Universidade do Futebol – Até que ponto uma conquista desportiva com a participação de cidadãos negros contribui para o desenvolvimento da consciência social como um todo no país?

Lilia Schwarcz – Penso que pode ocorrer até o contrário. O que vem acontecendo durante muito tempo é a ideia de que havia uma democracia racial, pois os negros faziam parte da música e do futebol brasileiro.

A existência de padrões culturais mestiçados não é uma explicação para a existência de discriminação racial.

Você não via negros ocupando lugar de destaques nas empresas. No Império mais do que no começo da República.

A situação começa a mudar, mas não creio que seja um elemento para a conscientização – esta vem de um movimento mais amplo e mais global.

Universidade do Futebol – Em 2009, pelo Flamengo, o Andrade foi o primeiro treinador negro a conquistar o Campeonato Brasileiro da primeira divisão. Pouco tempo depois, acabou sendo demitido. Por que o título de um dos clubes mais populares do país, comandado por um negro, não teve reflexos históricos diretos e imediatos?

Lilia Schwarcz – Eu vejo o futebol como uma expressão da sociedade como um todo. Eventualmente até um pouco menos rigorosa, por conta de não haver uma discriminação em relação à entrada de negros nas equipes de futebol. Esses jogadores, pela sua qualidade de jogo, conseguem alcançar determinados grupos.

Florestan Fernandes dizia que carregamos o mito da democracia. E este mito, de alguma maneira, poderia acabar atuando no sentido contrário à conscientização. Inclusive fazendo com que a população negra acreditasse nesta falsa questão.

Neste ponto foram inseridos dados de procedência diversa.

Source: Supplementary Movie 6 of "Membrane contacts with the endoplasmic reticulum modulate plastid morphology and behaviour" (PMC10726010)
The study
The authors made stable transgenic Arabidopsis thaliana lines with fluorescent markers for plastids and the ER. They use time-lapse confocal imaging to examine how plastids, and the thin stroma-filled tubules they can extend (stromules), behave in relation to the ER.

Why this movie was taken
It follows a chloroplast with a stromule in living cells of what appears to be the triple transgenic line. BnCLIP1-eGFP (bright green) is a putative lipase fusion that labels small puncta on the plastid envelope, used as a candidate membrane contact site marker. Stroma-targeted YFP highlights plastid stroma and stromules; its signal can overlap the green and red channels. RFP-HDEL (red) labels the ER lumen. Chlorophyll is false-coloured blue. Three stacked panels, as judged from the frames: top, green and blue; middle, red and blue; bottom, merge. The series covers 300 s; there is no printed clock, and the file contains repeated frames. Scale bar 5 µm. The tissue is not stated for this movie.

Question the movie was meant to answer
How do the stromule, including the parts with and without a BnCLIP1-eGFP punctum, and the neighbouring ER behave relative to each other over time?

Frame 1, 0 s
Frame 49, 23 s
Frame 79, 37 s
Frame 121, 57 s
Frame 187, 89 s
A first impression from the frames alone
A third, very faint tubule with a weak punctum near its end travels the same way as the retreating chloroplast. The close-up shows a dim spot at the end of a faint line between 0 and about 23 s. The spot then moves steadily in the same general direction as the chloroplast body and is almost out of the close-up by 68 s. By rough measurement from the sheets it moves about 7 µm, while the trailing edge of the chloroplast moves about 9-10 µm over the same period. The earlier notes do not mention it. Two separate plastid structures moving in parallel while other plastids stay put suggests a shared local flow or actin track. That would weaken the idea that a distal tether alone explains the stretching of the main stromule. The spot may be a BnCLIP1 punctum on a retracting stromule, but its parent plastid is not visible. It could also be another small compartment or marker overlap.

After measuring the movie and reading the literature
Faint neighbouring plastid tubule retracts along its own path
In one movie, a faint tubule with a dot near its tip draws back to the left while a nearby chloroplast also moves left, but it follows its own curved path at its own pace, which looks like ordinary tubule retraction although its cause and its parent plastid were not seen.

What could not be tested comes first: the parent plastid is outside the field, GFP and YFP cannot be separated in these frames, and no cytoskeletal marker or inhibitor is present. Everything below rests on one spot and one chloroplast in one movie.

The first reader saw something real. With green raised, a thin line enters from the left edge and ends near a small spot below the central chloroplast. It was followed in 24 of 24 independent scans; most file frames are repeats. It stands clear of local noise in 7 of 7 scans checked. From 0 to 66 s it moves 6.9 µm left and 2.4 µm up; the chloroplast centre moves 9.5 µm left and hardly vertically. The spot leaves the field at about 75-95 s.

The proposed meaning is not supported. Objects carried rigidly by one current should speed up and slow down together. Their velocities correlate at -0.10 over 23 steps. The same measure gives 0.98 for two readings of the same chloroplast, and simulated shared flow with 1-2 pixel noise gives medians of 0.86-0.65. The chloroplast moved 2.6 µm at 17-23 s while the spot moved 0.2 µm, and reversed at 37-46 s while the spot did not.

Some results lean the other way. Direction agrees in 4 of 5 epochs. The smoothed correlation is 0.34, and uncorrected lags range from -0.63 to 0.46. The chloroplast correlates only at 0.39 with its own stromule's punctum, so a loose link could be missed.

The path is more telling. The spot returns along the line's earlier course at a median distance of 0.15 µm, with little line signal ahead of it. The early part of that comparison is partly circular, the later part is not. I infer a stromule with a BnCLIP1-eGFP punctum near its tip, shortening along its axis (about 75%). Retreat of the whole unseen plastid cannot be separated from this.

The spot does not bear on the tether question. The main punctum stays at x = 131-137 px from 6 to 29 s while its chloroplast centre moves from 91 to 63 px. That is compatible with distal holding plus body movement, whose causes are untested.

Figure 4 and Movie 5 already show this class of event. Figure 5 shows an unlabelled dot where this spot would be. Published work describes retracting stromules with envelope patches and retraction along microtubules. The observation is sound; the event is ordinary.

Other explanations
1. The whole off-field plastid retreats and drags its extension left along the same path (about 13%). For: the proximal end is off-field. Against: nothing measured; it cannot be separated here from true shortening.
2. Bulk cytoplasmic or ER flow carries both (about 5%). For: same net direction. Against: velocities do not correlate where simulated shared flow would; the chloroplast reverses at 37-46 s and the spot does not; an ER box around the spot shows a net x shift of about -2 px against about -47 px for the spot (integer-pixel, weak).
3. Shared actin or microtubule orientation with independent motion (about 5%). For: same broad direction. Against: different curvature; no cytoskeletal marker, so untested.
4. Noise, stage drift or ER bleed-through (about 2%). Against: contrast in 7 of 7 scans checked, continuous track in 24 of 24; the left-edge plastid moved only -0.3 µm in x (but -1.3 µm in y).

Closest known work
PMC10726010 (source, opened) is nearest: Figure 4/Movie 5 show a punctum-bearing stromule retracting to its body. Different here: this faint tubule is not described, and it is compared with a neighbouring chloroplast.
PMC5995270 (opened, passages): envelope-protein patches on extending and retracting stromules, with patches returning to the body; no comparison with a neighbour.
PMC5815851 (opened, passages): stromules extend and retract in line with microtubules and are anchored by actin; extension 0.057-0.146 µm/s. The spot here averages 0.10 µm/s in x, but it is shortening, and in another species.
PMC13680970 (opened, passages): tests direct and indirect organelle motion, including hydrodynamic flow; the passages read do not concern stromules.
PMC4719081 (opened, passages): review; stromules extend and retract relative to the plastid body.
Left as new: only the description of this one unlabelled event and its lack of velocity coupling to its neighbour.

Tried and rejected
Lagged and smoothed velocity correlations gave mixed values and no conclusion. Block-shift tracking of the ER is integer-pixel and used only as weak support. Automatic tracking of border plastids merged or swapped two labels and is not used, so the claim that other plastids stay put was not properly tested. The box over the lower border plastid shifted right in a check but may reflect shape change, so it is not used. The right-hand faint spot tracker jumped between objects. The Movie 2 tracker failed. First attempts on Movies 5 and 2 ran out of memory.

Não que não tenhamos padrões de convivência social, racial e étnico. É importante destacar que isso não elimina a discriminação nos espaços sociais, do trabalho, uma discriminação regional, de natalidade, mortandade, etc. A questão continua imperante.



Andrade, o primeiro treinador negro a se sagrar campeão na história do Campeonato Brasileiro: "transferência" do reconhecimento para a sociedade como um todo inexistiu
 

Universidade do Futebol – A maneira de falar na terceira pessoa e o distanciamento em relação à luta racial direta foram fatores que contribuíram para que o Pelé se destacasse no futebol em nível mundial?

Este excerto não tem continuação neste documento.